- _MATERIAL FOR THE TASK_

= = =

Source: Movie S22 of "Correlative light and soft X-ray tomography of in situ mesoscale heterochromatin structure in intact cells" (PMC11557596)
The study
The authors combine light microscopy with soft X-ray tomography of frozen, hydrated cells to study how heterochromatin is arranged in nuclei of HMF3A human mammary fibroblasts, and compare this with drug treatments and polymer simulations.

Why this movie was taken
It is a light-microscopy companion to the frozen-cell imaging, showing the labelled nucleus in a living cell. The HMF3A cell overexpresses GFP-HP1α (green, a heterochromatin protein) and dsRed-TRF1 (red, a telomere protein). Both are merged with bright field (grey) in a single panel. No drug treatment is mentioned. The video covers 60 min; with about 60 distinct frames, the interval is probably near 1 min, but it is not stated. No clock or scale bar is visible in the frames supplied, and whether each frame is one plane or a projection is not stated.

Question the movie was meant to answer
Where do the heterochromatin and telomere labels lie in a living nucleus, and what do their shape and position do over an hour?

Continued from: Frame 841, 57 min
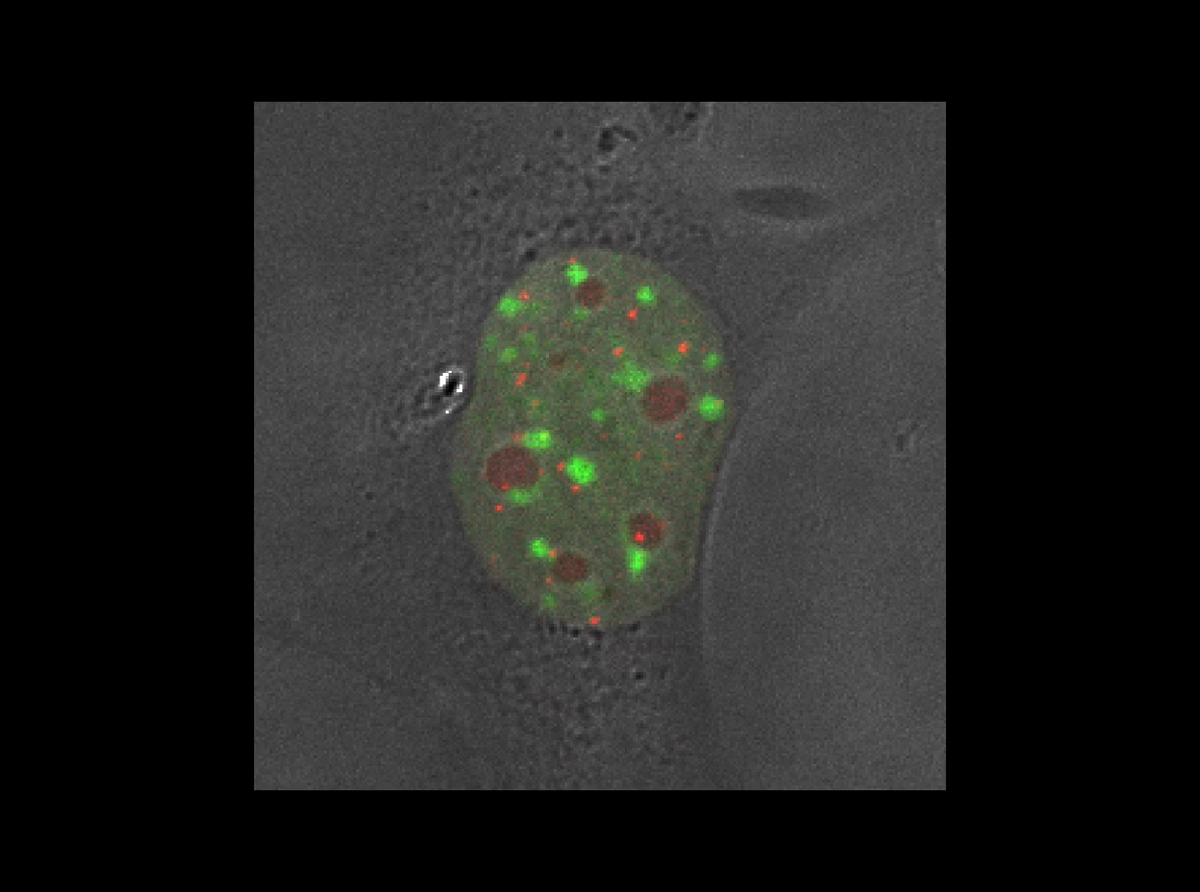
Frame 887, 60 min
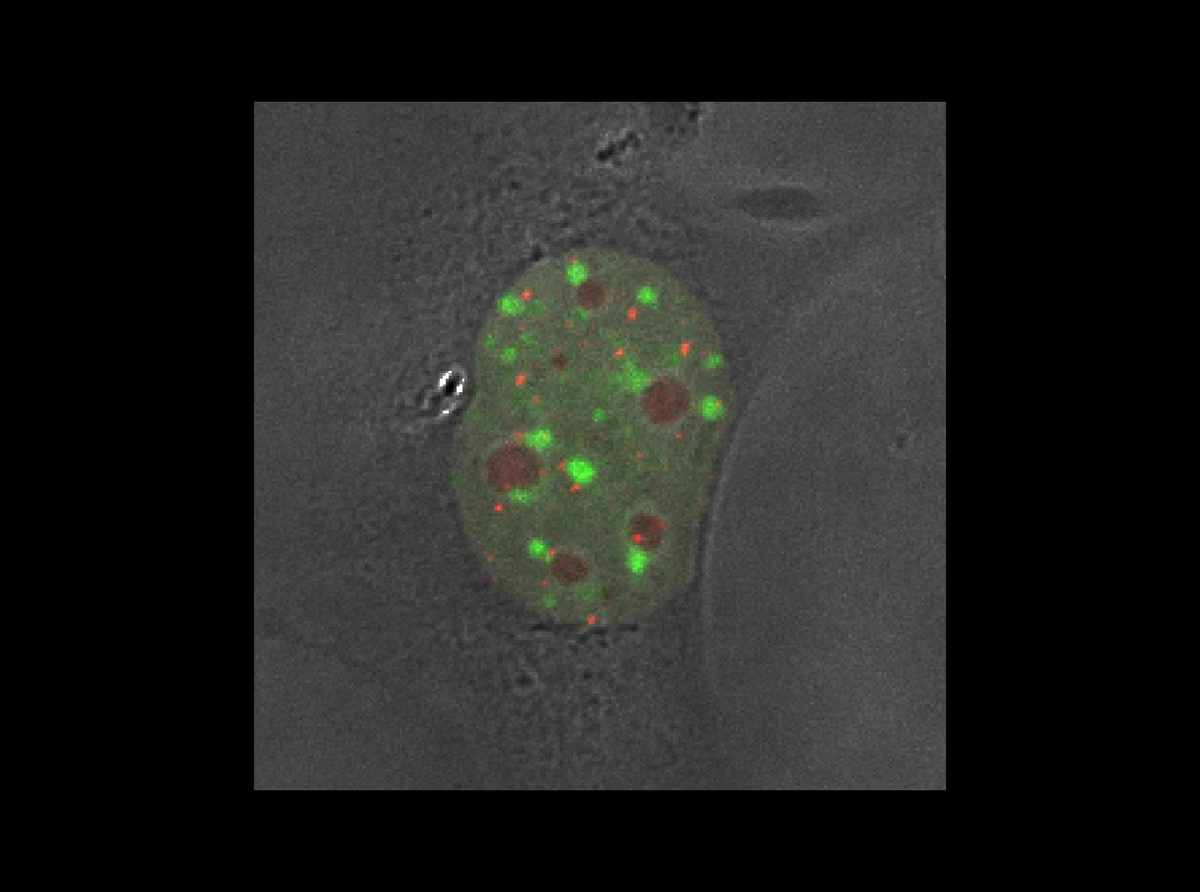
The nucleus ends the hour barely moving, with its heterochromatin and telomeres still carried as one connected body. HP1α domains and nucleoli shift by less than 1% of the nuclear width. A renewed clockwise turn of about a third of a degree is near measurement error but compatible with continued rocking under fluctuating cytoskeletal forces.

The telomere at the lower edge slips left slightly farther than the nearby nucleolus, still by less than its own width. The two upper-left telomeres remain optically merged. HP1α beside the right-hand nucleolus stays dim and ragged, about a third below its starting brightness; it has declined slowly since about 25 min without recovering, while domains on that nucleolus's far flank grew brighter, which a slow tilt or focus shift would explain.

Granules around both poles keep rearranging, so the cytoplasm remains active. Over the hour, the major HP1α domains keep their neighbours and nucleolar contacts, while most telomeres make only small local excursions and one travels nearly two punctum widths. The chromatin probably behaves as a cohesive, constrained network at this scale, although molecular exchange within each domain remains untested.

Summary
HP1α binds histone H3 methylated at lysine 9 and can bridge nucleosomes, while TRF1 marks telomeric repeats. In this interphase fibroblast, HP1α concentrates in about a dozen foci, many touching probable nucleoli, and TRF1 marks scattered small puncta. Over 60 min the nucleus drifts by roughly 4–5% of its width and rocks: about half a degree counterclockwise by 16 min, some 2.5 degrees clockwise to about 37 min, back one degree by 41 min, half a degree clockwise by 48 min, then back again by about 54 min. Actin or microtubule forces probably drive this, but neither is labelled. Major HP1α domains and nucleoli keep their neighbours throughout, while cytoplasmic granules rearrange freely.

The nucleus is not perfectly rigid. Across its width, the chromatin shortens by about 2% overall and unevenly: the two lower nucleoli end 6–7% closer, while the large left and right ones stay within 1%. Length barely changes. The envelope is indented beside the refractile body and flattened at lower right. The chromatin is therefore cohesive but slightly deformable. Most telomeres move with it, the upper-left converging pair being the main exception.

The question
The movie answers it largely for position. HP1α lies beside nucleoli, near the nuclear edge and in the interior, with several telomeres close by (0 min). These neighbourhoods persist at 16, 33, 49 and 60 min, with no convincing fusion, splitting or complete dispersal of major domains. Most apparent telomere displacement is shared nuclear motion; local motion is usually about a punctum width or less, but one upper-left telomere travels nearly two.

Shape is less certain. The central domain stays compact and equally bright, but the one beside the right-hand nucleolus loses about a third of its signal and becomes ragged. The paper's companion movie, a tilted three-dimensional view of what appears to be the same nucleus because its domains and telomeres match, shows no selective loss there, so tilt or focus is the better explanation. One cell and overexpressed markers limit the answer, and molecular exchange is untested.

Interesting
1. The nucleus is narrowed from both flanks. Its left edge is held back beside the refractile body as the chromatin drifts toward it (from about 33 min), while a cell border beside its lower right edge advances by about 8% of the nuclear width, mostly between 12 and 41 min. The lower nucleoli, nearest that border, approach each other most. Lateral confinement could be transmitting strain into chromatin. The shape change is fairly certain, its cause is not, and tilt could mimic part of it. Three-dimensional imaging with membrane, lamin and actin labels, then actin or LINC disruption, would test this.

2. Two upper-left telomeres start about three punctum widths apart, are still about two and a half apart at 33 min, almost touch at 49 min and share one spot from 53 to 60 min. The companion three-dimensional view shows the same pair closing at about 50 min from another angle, so this is more than a chance overlap in depth; the spots stay partly distinct there, and contact is unproven. Fast high-resolution three-dimensional tracking with distinct tags on each chromosome end would show whether they bind or merely sit close.

3. HP1α dims by about a third beside the right-hand nucleolus, and by about a quarter at the upper-left domain and at the cap on the left-hand nucleolus, while domains at the top and on the far right brighten by up to 16%. Such opposite changes suggest that a slow tilt is moving domains through a thin focal depth; the companion view, where the right-hand domain fades by only about 9%, within the range of the others, supports this. Local HP1α loss is therefore unlikely. Z-stacks with a histone reference, and photobleaching recovery at both domains, would settle it.

= = =

Every line above that holds the string "drug" should be returned.

- _WORKED SOLUTION_
The authors combine light microscopy with soft X-ray tomography of frozen, hydrated cells to study how heterochromatin is arranged in nuclei of HMF3A human mammary fibroblasts, and compare this with drug treatments and polymer simulations.
It is a light-microscopy companion to the frozen-cell imaging, showing the labelled nucleus in a living cell. The HMF3A cell overexpresses GFP-HP1α (green, a heterochromatin protein) and dsRed-TRF1 (red, a telomere protein). Both are merged with bright field (grey) in a single panel. No drug treatment is mentioned. The video covers 60 min; with about 60 distinct frames, the interval is probably near 1 min, but it is not stated. No clock or scale bar is visible in the frames supplied, and whether each frame is one plane or a projection is not stated.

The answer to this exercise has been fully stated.